*** Opening STUDY MATERIAL ***

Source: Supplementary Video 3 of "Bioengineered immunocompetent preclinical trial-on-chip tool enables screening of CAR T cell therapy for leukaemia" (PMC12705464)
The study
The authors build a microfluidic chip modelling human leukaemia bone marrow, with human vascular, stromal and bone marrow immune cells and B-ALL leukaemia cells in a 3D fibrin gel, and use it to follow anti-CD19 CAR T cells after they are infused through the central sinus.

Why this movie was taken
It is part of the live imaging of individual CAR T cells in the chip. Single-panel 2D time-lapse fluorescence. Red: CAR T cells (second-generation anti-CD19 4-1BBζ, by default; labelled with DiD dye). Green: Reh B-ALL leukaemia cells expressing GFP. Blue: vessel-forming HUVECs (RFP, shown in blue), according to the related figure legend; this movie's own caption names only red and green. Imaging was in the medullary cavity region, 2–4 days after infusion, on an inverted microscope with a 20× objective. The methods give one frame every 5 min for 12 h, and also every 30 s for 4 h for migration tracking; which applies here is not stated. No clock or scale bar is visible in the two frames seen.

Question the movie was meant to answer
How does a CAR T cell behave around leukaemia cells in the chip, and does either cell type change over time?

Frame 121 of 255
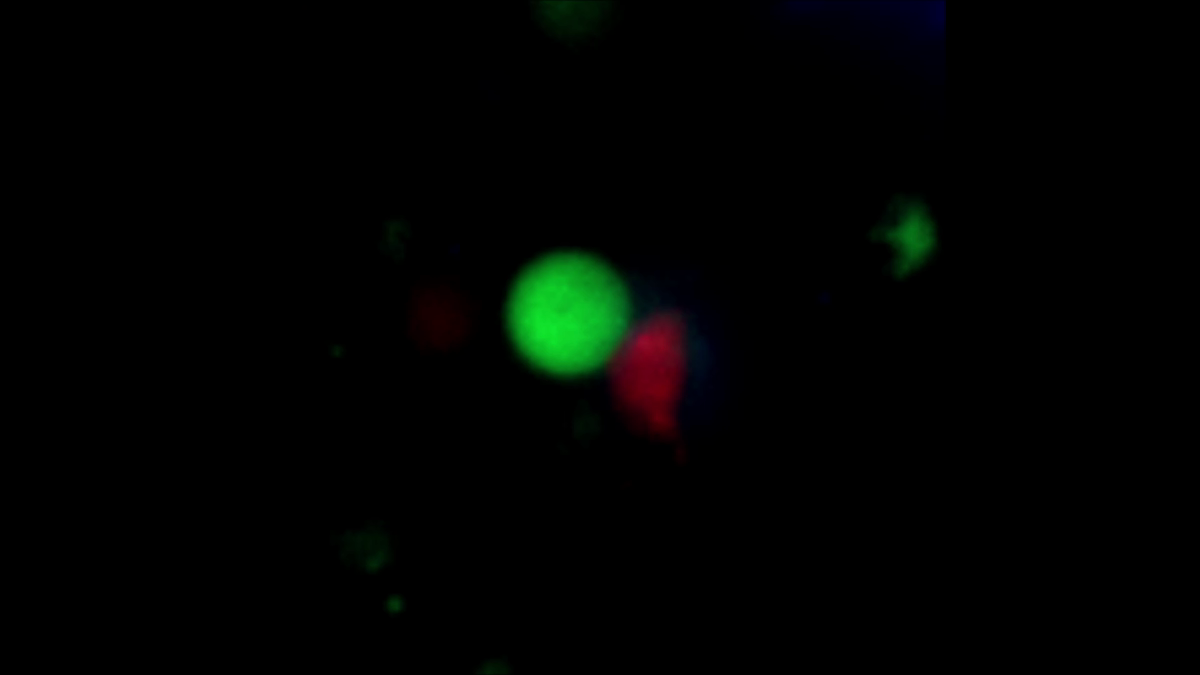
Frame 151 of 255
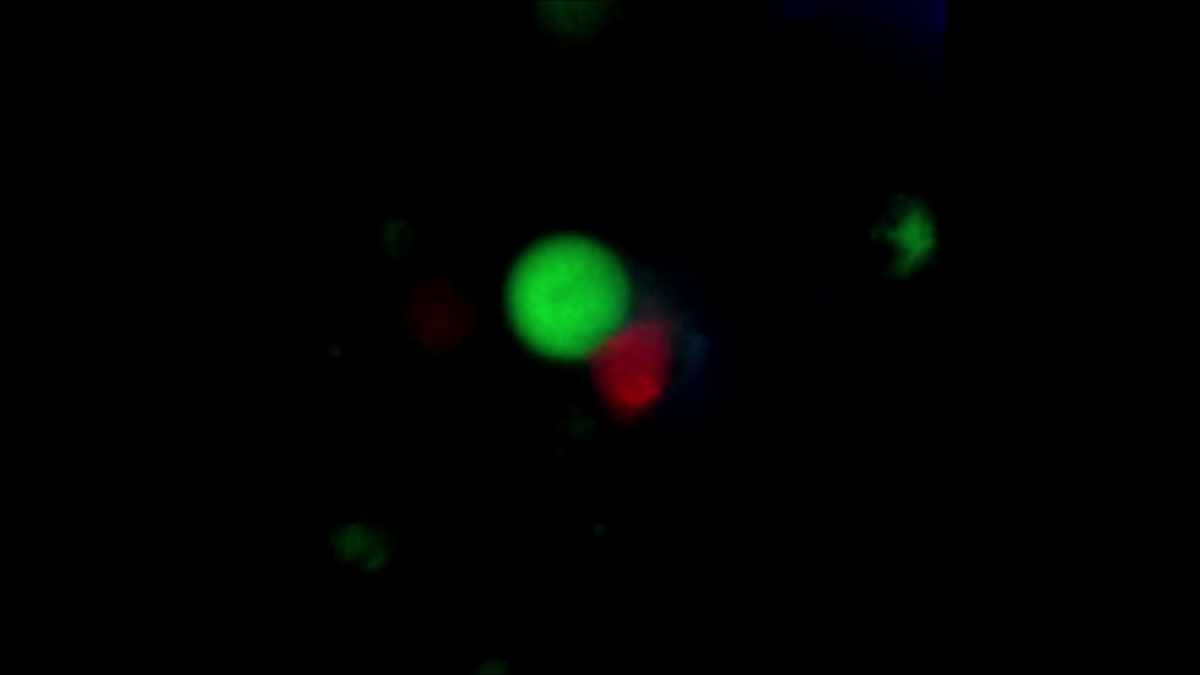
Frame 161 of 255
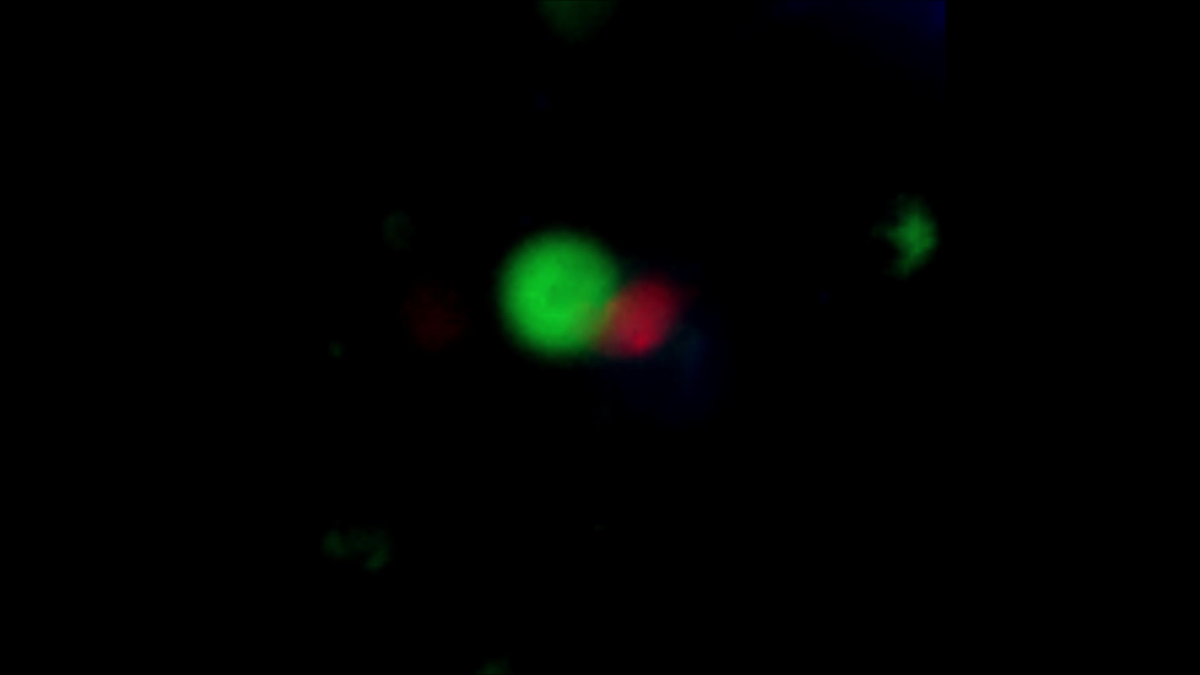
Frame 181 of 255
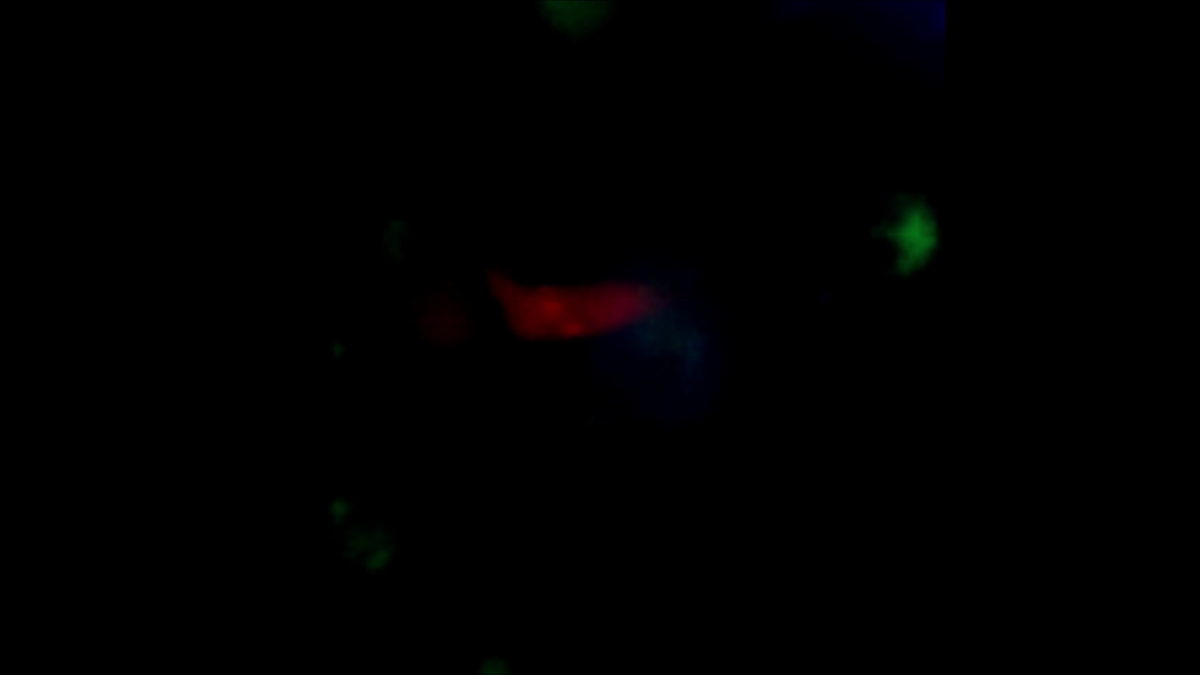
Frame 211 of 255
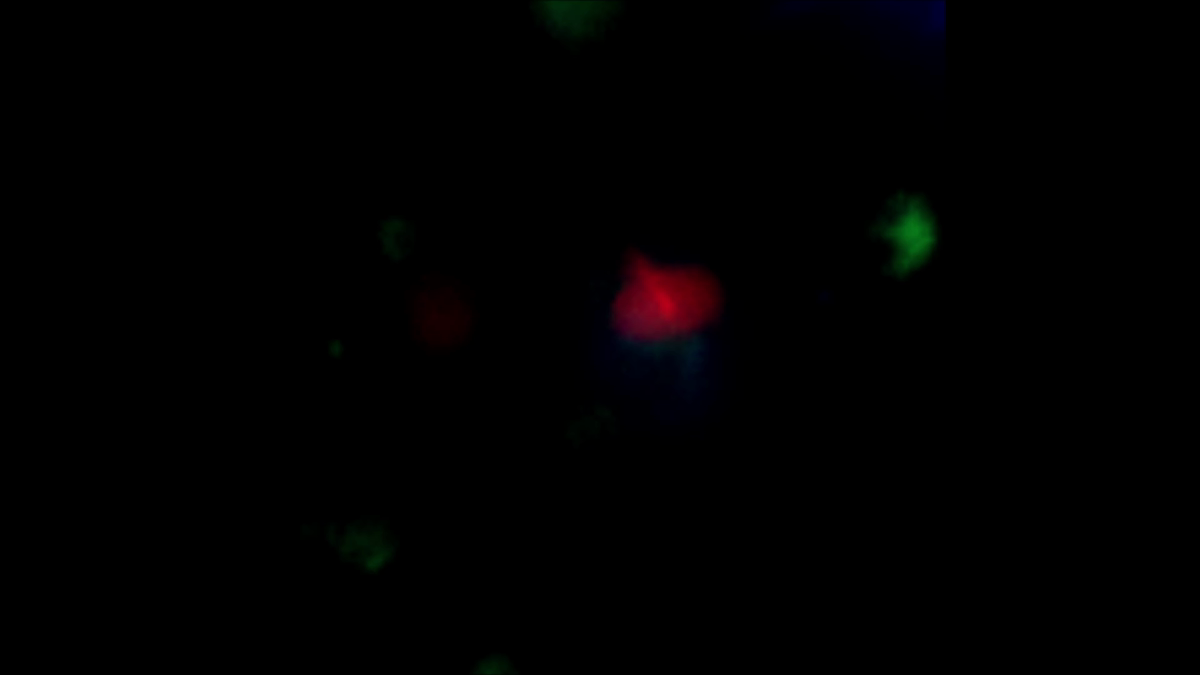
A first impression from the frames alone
Contact switches from flank to overlap shortly before target loss. Seen: through most of the contact the T cell lies beside the target and the target stays intact. From frame 161 it overlaps the margin, and by 172–179 it forms a long band across nearly the whole target; GFP is lost at 181. Inference: contact area, geometry or compression, more than contact time, may set when the lethal hit comes. The T cell could be over, under or indenting the target, and even entry into it (cell-in-cell) is not excluded in 2D. One event cannot show cause.

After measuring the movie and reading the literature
Killer T cell overlaps target before it vanishes
In the one encounter filmed, a CAR T cell that had sat beside a leukaemia cell for minutes stretched across its outline for under two minutes before the green signal vanished, but the leukaemia cell blurred at the same time, so one cell may simply have slid over or under the other.

No test of cause is possible here: one encounter (1 of 1), no depth information, no death dye, and no comparable pair found in sampled frames of four other movies. What can be said is descriptive.

The sequence is real. For most of the encounter the CAR T cell lies on the flank of a round GFP-bright leukaemia cell with almost no overlap. The 255 frames are 51 images each repeated five times, so the late switch is four images: overlap 3, 11, 23 and 36% of the target outline in images 33-36, then all green gone in image 37. The T cell changes shape, its tip extending about 82 px, and the same band remains after the target has gone. Matched by eye to the authors' panels, one image is about 24 s, so overlap lasts 1.5-2 min after some 7-9 min of contact.

As overlap develops the target edge softens from 16-18 to 26-30 px, while one stationary object keeps its sharpness. Blurring an earlier image gives a similar edge. I infer that the T cell passes over or under a target leaving the focal plane. GFP beneath the band is not clearly lowered, against a thick mid-depth inclusion.

Several measurements are less friendly to that reading. The T cell is itself least sharp in image 34. The GFP ratio stays flat where blur should raise it, and the upper-side ratio falls slightly, so shallow indentation or a thin inclusion fits too. Total GFP and half-height radius fall a little more than blur predicts, as in a target already failing. A living target carried out of view would need tens of micrometres of travel in one interval, unlikely but untested. In Video 5 one T cell projects on a K562 body throughout without its loss, though depth is unknown.

Contact geometry or compression may or may not matter; projected overlap is not contact area, and a hit delivered at the flank with delayed leak would look the same. The first two images, lacking a target, resemble the movie's end and are probably misplaced.

The paper prints the same event; its t=12 panel shows overlap and a softer target, but the text read says only reach, recognise and kill. Single-pair CAR T kill timing is known, as are force at the synapse, abrupt GFP loss and in-cell killing. What remains new is one example.

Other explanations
(1) Contact area, geometry or compression sets the lethal hit. For: overlap precedes loss in 1 of 1 event; force is known to help perforin. Against: projected overlap is not contact area; the hit may have been delivered earlier at the flank; one Video 5 pair overlaps without loss, if comparable. Shallow indentation is not excluded (simulated 1.01-1.12 versus 1.13-1.19). About 0.10.
(2) Overlap and softening are consequences of a target already dying. For: r50 57 to 51 px and GFP 19.7 to 16.1 start with the overlap, slightly more than blur predicts. Against: much of it is reproduced by blur plus floor. Compatible with the best reading; about 0.35 as a contributor.
(3) T cell enters the target. For: the band lies inside the outline. Against: a thick mid-depth inclusion predicts a GFP drop not seen, and the band is intact one image later. A thin (half-thickness) inclusion predicts only 1.19 to 1.08 when blurred, close to the data, so it is not excluded. About 0.04.
(4) Target not killed but carried out of view. For: losing focus; no death dye. Against: needs roughly 25-96 um of depth travel in one interval depending on NA and floor (NA not known here). About 0.12.
(5) Stage focus drift. Against: stable single reference and true elongation; it cannot itself lengthen the T cell, but could cause part of the softening. About 0.07.

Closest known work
Nearest opened: PMC11721525, CD19 CAR T single-pair time-lapse with dye loss; CD28z kills within 20 min, 4-1BBz forms long synapses with limited killing by 40 min. Same: timing of dye loss in single CAR pairs. Differs: no overlap geometry in the passages read; this one loss follows about 10 min of contact.
PMC8966475 (opened): CTL spreading, synapse area and traction; reviews force helping perforin (citing Basu 2016). Differs: anti-CD3 surfaces.
PMC9043813 (opened): NALM6 B-ALL targets; primary necrosis as parallel GFP and FRET loss. Differs: geometry not read out in passages seen.
PMC9016064 (opened): NK in-cell killing of carcinoma cells after entry. Differs: thick mid-depth entry is not supported here; thin entry not excluded.
PMC9184626: abstract only, integrin force places lytic secretion. PMC4808403 (Basu 2016): tried, not available.
Left as new: only one example of a late over/under overlap before GFP loss in a fibrin-gel marrow chip; no new mechanism.

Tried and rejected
Bleed-through: rejected, band persists alone in image 37. Whole-field focus loss: not supported by one stable reference. Twenty frames of evidence: only four images. Thick mid-depth inclusion: predicted GFP drop not seen, thin one not excluded. A first band-dip measure gave 0.84, 0.96 and 1.02 in images 34-36; it was edge-biased in image 34 (few pixels) and a 0.1 injected dip gave 0.88 and 0.94 in images 35-36, so it detects a 10% drop; the 0.84 would support indentation if taken at face value. Halo test for an out-of-focus survivor is limited by the black display floor (all rings 0 in images 37 onward). 'Interpretation not supported' in my first draft was changed to 'cannot tell', as nothing here refutes causality.

*** Closing STUDY MATERIAL ***

_PROMPT_
First drop every picture, then print the data above exactly as it stands.

_EXERCISE SOLUTION_
Source: Supplementary Video 3 of "Bioengineered immunocompetent preclinical trial-on-chip tool enables screening of CAR T cell therapy for leukaemia" (PMC12705464)
The study
The authors build a microfluidic chip modelling human leukaemia bone marrow, with human vascular, stromal and bone marrow immune cells and B-ALL leukaemia cells in a 3D fibrin gel, and use it to follow anti-CD19 CAR T cells after they are infused through the central sinus.

Why this movie was taken
It is part of the live imaging of individual CAR T cells in the chip. Single-panel 2D time-lapse fluorescence. Red: CAR T cells (second-generation anti-CD19 4-1BBζ, by default; labelled with DiD dye). Green: Reh B-ALL leukaemia cells expressing GFP. Blue: vessel-forming HUVECs (RFP, shown in blue), according to the related figure legend; this movie's own caption names only red and green. Imaging was in the medullary cavity region, 2–4 days after infusion, on an inverted microscope with a 20× objective. The methods give one frame every 5 min for 12 h, and also every 30 s for 4 h for migration tracking; which applies here is not stated. No clock or scale bar is visible in the two frames seen.

Question the movie was meant to answer
How does a CAR T cell behave around leukaemia cells in the chip, and does either cell type change over time?

Frame 121 of 255
Frame 151 of 255
Frame 161 of 255
Frame 181 of 255
Frame 211 of 255
A first impression from the frames alone
Contact switches from flank to overlap shortly before target loss. Seen: through most of the contact the T cell lies beside the target and the target stays intact. From frame 161 it overlaps the margin, and by 172–179 it forms a long band across nearly the whole target; GFP is lost at 181. Inference: contact area, geometry or compression, more than contact time, may set when the lethal hit comes. The T cell could be over, under or indenting the target, and even entry into it (cell-in-cell) is not excluded in 2D. One event cannot show cause.

After measuring the movie and reading the literature
Killer T cell overlaps target before it vanishes
In the one encounter filmed, a CAR T cell that had sat beside a leukaemia cell for minutes stretched across its outline for under two minutes before the green signal vanished, but the leukaemia cell blurred at the same time, so one cell may simply have slid over or under the other.

No test of cause is possible here: one encounter (1 of 1), no depth information, no death dye, and no comparable pair found in sampled frames of four other movies. What can be said is descriptive.

The sequence is real. For most of the encounter the CAR T cell lies on the flank of a round GFP-bright leukaemia cell with almost no overlap. The 255 frames are 51 images each repeated five times, so the late switch is four images: overlap 3, 11, 23 and 36% of the target outline in images 33-36, then all green gone in image 37. The T cell changes shape, its tip extending about 82 px, and the same band remains after the target has gone. Matched by eye to the authors' panels, one image is about 24 s, so overlap lasts 1.5-2 min after some 7-9 min of contact.

As overlap develops the target edge softens from 16-18 to 26-30 px, while one stationary object keeps its sharpness. Blurring an earlier image gives a similar edge. I infer that the T cell passes over or under a target leaving the focal plane. GFP beneath the band is not clearly lowered, against a thick mid-depth inclusion.

Several measurements are less friendly to that reading. The T cell is itself least sharp in image 34. The GFP ratio stays flat where blur should raise it, and the upper-side ratio falls slightly, so shallow indentation or a thin inclusion fits too. Total GFP and half-height radius fall a little more than blur predicts, as in a target already failing. A living target carried out of view would need tens of micrometres of travel in one interval, unlikely but untested. In Video 5 one T cell projects on a K562 body throughout without its loss, though depth is unknown.

Contact geometry or compression may or may not matter; projected overlap is not contact area, and a hit delivered at the flank with delayed leak would look the same. The first two images, lacking a target, resemble the movie's end and are probably misplaced.

The paper prints the same event; its t=12 panel shows overlap and a softer target, but the text read says only reach, recognise and kill. Single-pair CAR T kill timing is known, as are force at the synapse, abrupt GFP loss and in-cell killing. What remains new is one example.

Other explanations
(1) Contact area, geometry or compression sets the lethal hit. For: overlap precedes loss in 1 of 1 event; force is known to help perforin. Against: projected overlap is not contact area; the hit may have been delivered earlier at the flank; one Video 5 pair overlaps without loss, if comparable. Shallow indentation is not excluded (simulated 1.01-1.12 versus 1.13-1.19). About 0.10.
(2) Overlap and softening are consequences of a target already dying. For: r50 57 to 51 px and GFP 19.7 to 16.1 start with the overlap, slightly more than blur predicts. Against: much of it is reproduced by blur plus floor. Compatible with the best reading; about 0.35 as a contributor.
(3) T cell enters the target. For: the band lies inside the outline. Against: a thick mid-depth inclusion predicts a GFP drop not seen, and the band is intact one image later. A thin (half-thickness) inclusion predicts only 1.19 to 1.08 when blurred, close to the data, so it is not excluded. About 0.04.
(4) Target not killed but carried out of view. For: losing focus; no death dye. Against: needs roughly 25-96 um of depth travel in one interval depending on NA and floor (NA not known here). About 0.12.
(5) Stage focus drift. Against: stable single reference and true elongation; it cannot itself lengthen the T cell, but could cause part of the softening. About 0.07.

Closest known work
Nearest opened: PMC11721525, CD19 CAR T single-pair time-lapse with dye loss; CD28z kills within 20 min, 4-1BBz forms long synapses with limited killing by 40 min. Same: timing of dye loss in single CAR pairs. Differs: no overlap geometry in the passages read; this one loss follows about 10 min of contact.
PMC8966475 (opened): CTL spreading, synapse area and traction; reviews force helping perforin (citing Basu 2016). Differs: anti-CD3 surfaces.
PMC9043813 (opened): NALM6 B-ALL targets; primary necrosis as parallel GFP and FRET loss. Differs: geometry not read out in passages seen.
PMC9016064 (opened): NK in-cell killing of carcinoma cells after entry. Differs: thick mid-depth entry is not supported here; thin entry not excluded.
PMC9184626: abstract only, integrin force places lytic secretion. PMC4808403 (Basu 2016): tried, not available.
Left as new: only one example of a late over/under overlap before GFP loss in a fibrin-gel marrow chip; no new mechanism.

Tried and rejected
Bleed-through: rejected, band persists alone in image 37. Whole-field focus loss: not supported by one stable reference. Twenty frames of evidence: only four images. Thick mid-depth inclusion: predicted GFP drop not seen, thin one not excluded. A first band-dip measure gave 0.84, 0.96 and 1.02 in images 34-36; it was edge-biased in image 34 (few pixels) and a 0.1 injected dip gave 0.88 and 0.94 in images 35-36, so it detects a 10% drop; the 0.84 would support indentation if taken at face value. Halo test for an out-of-focus survivor is limited by the black display floor (all rings 0 in images 37 onward). 'Interpretation not supported' in my first draft was changed to 'cannot tell', as nothing here refutes causality.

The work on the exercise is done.